TVTV (video collective)

TVTV (short for Top Value Television) was a San Francisco-based pioneering video collective founded in 1972 by Allen Rucker, Michael Shamberg, Tom Weinberg, Hudson Marquez and Megan Williams. Shamberg was author of the 1971 "do-it-yourself" video production manual Guerrilla Television. Over the years, more than thirty "guerrilla video" makers were participants in TVTV productions. They included members of the Ant Farm: Chip Lord, Doug Michels, Hudson Marquez and Curtis Schreier; the Videofreex, Skip Blumberg, Nancy Cain, Chuck Kennedy, and Parry Teasdale. TVTV pioneered the use of independent video based on wanting to change society and have a good time inventing new and then-revolutionary media, ½" Sony Portapak video equipment, and later embracing the ¾" video format.

The group made a series of unique socially significant historical documentaries such as:

Other participants in TVTV included designer Elan Soltes, producer David Axelrod, actor-comedian Bill Murray and his brother Brian Doyle-Murray, cinematographer Paul Goldsmith, actor and director Harold Ramis and producer Wendy Appel (aka Wendy Apple).

In 1976 -1977, experimental filmmaker Wheeler Winston Dixon briefly joined the collective, editing most of the Supervision series, as well as portions of the Hard Rain Special and the entirety of The TVTV Show.

TVTV's many alumni went onto careers of their own with the disbanding of the group in 1979, after a move to Los Angeles that brought many in the group more into the orbit of conventional filmmaking. Bill Murray went on to become an international film star; Michael Shamberg a film producer, most notably with his company Jersey Films, in collaboration with Stacey Sher and Danny DeVito; Allen Rucker became a writer and author; Wheeler Winston Dixon became an author and university professor; Harold Ramis went on to a long career as a mainstream film director, writer and actor.

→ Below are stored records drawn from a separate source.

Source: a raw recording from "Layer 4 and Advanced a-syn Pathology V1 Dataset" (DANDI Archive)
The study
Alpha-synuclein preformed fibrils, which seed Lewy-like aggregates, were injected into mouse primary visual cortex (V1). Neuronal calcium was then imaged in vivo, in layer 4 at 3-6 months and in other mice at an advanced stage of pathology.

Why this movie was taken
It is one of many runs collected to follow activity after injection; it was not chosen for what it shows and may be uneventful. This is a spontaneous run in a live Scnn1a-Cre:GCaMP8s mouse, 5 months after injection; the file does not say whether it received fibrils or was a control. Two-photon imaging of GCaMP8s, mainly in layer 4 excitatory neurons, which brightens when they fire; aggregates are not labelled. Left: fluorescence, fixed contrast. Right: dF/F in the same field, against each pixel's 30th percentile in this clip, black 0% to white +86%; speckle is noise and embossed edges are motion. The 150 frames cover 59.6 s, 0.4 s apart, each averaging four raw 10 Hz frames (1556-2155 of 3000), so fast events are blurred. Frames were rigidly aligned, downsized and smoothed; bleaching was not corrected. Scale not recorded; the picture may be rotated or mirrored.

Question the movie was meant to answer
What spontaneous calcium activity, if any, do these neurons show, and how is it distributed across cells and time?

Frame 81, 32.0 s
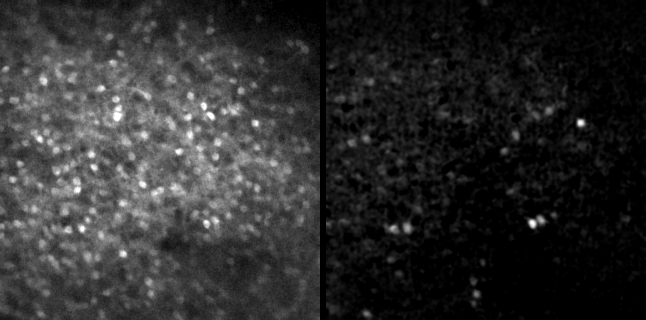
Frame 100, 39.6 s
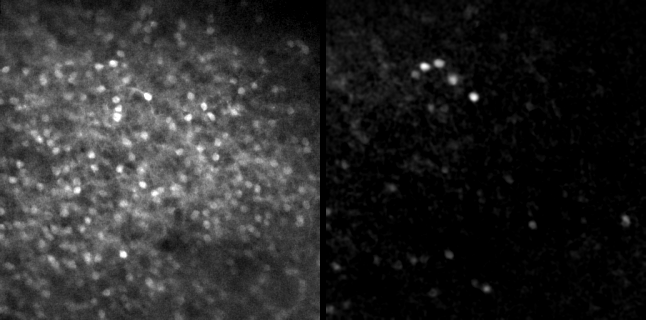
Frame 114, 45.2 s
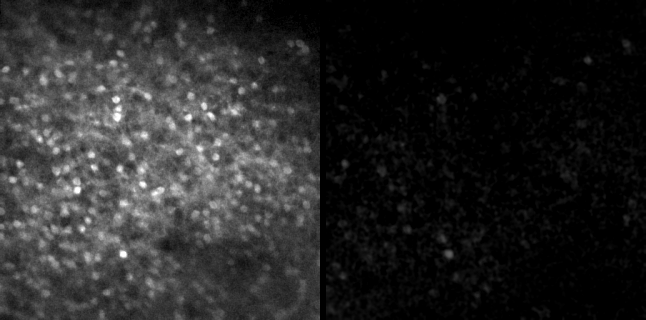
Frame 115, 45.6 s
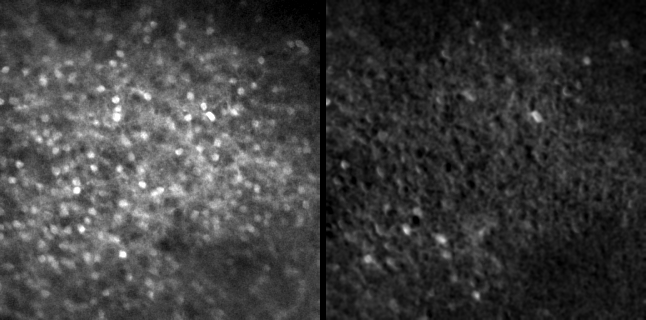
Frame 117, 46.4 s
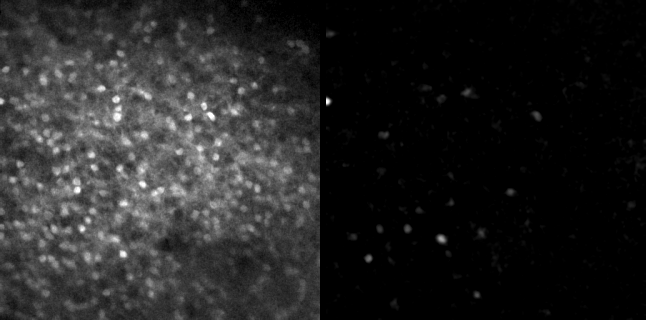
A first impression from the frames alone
Activity spreads along a short arc of neighbours over several seconds, then stays high and fades together. Frames: a diffuse local glow and the soma at one end of the arc appear at 34.0 s (frame 86). The two cells at that end dominate at 37.2 s, and those farther along are strong at 38.8 s. All remain raised to about 43 s. Established knowledge: GCaMP8s clears faster than this after brief firing. Inference: ordered recruitment with a plateau suggests slow local drive, mutual excitation or prolonged calcium entry. Independent staggered firing or light spreading between adjacent somata could mimic it.

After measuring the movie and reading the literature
Neighbouring neurons brighten together, with unclear order
For about ten seconds, five neighbouring spots in a mouse's visual cortex brightened and faded roughly together; three of them clearly started in the same 0.4-second frame, and in a second rise four of the five followed their position along the arc while the end one did not.

The deciding tests, 10 Hz onsets and repetition of the order in the full recording, could not be run. What follows rests on one event.

Seen. From 34.0 to about 45 s, five of five arc spots and one cell beside the arc brighten, while bright reference cells next to them hardly change. The signal dips between neighbours and their ratios change, so one source's spilled light does not explain the group. Measured shifts are small and shared across the field. The group is the best correlated local group in the movie, r 0.87 against 0.60 for the next, and none of 3000 circular shifts matches it, although I chose it after seeing it.

Order is mixed. The first rise at 34.0 s is clearly shared by E, D and B in one frame, weak in C, and not demonstrable in A. It coincides with the field recovering from a dip and with jumps elsewhere, which favours common input over one end igniting the other (inference). In the second rise E and D lead, then C, and B is last, in all nine settings tried; this agrees with the first reader for four of five spots. But A, at the far end, precedes C and B in all nine, sometimes by hundredths of a second over C. E is clipped, D is a blur, and the spot between them is E's own process.

The plateau is a slow decline, with peak-to-half 1.2-3.2 s; only C exceeds the movie's 90th percentile of 2.8 s, and other cells stay raised as long or longer. GCaMP8s is faster, so repeated firing is likely but unmeasured. The fade is loosely shared.

Against a special cluster: without E's process the chain is at chance level p 0.06-0.25, and coupling outside the event is weak. Near co-timed events are modestly enriched here (p 0.02 of six movies) and in none of the five others.

Could processing produce it? Averaging four raw frames hides order below 0.4 s, clipping distorts E, smoothing mixes close spots, and one plane includes blurred cells. These affect timing and cell count, not the existence of the event. The excerpt, 600 of 3000 frames, hides recurrence.

Known: spontaneous ensembles in adult V1 (PMC8376248). New: only a local, ten-second example. The source paper was not found. Cause, and any fibril link, is untested.

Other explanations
1. Chance neighbourhood of co-active cells: about 12%. For: chain p 0.06-0.25 without E's process, and 0.27-0.66 if D is dropped too, the arc then no longer being the longest chain; compact-cluster scan p 0.35. Against: r 0.87 against 0.60 for the next local group and 0 of 3000 shifts.
2. Local recurrent recruitment along the arc (first reader): about 10%. For: E/D, C, B in spatial order in the second rise, 9 of 9 settings. Against: A, at the far end, precedes C and B in 9 of 9; B, far from E, takes part in the first step in the same frame; E clipped; one event.
3. Light spilling from one bright cell: about 2% for the whole event. Against: profiles dip between neighbours (at 37.6 s E 86 to 25, C 86 to 29), and B/E changes from about 0.35 at 34.4 s to 1.0 at 37.6 s. It may explain (134,90) and part of D.
4. Local z-shift or motion: 1-2%. Against: adjacent reference cells and shifts; z not measured.
5. Fibril pathology or micro-seizure: untestable; injection status unknown, aggregates unlabelled, no electrical recording.

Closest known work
Nearest, PMC8376248 (passages read): co-active spontaneous ensembles in adult mouse V1, some stable and some transient. Same: groups of neurons co-active in spontaneous V1 activity. Differs: layer 2/3, GCaMP6, minutes-long sessions. Left as new: only one local example in mainly layer 4, lasting about ten seconds.
PMC10774145 (passages read): driving an ensemble activates cells within 30 um and suppresses farther ones. Differs: optogenetic drive; our scale is unknown.
PMC4974656 (passages read): weak spatial clustering of V1 tuning, length about 40 um. Fits shared input to neighbours; not spontaneous events.
PMC5911487 (passages read): single-cell stimulation reliably recruits under 1% of cells within about 200 um, so one cell driving the arc is unlikely. Differs: layer 2/3 followers.
PMC8643497 (passages read): fibril-seeded mice, layer 2/3 somatosensory cortex; more spontaneous activity, correlations raised only during whisking, kinetics unaltered. Differs: region, layer, seeding site.
PMC10060165 (passages read): jGCaMP8s half-decay about 0.2 s in one stimulation assay.
PMC5550430 (search abstract only, not opened): induced V1 seizures.

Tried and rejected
Left-panel amplitudes for E and C rejected (up to 86% and 59% of core pixels clipped); E clips in the dF/F panel too. First chain scan (p 0/150 at 22 px, 0.007 at 28, 0.087 at 35) set aside because it counted E's process as a cell; corrected in a check. Compact-disc scan p 0.35. First local-motion script failed, rerun. Pair correlation against distance shows no clear falloff specific to this movie. My first draft said four arc spots clearly began in one frame, with A weak; the step test narrowed this to E, D and B, with C weak and A absent. It also said the second rise does not follow position; 4 of 5 spots do. Not possible: 10 Hz onsets, the rest of the recording, following the cells across sessions.

Other TVTV members Skip Blumberg became a well known videographer and producer; Tom Weinberg produced more than 500 nonfiction broadcasts, local and national based in his hometown, Chicago; Elan Soltes emerged as a video graphic designer in Hollywood. One of the world's most influential video "communes," TVTV's influence is felt to this day on the many "guerrilla videos" on YouTube and other websites, as people now routinely use videography to get their message out to larger audiences.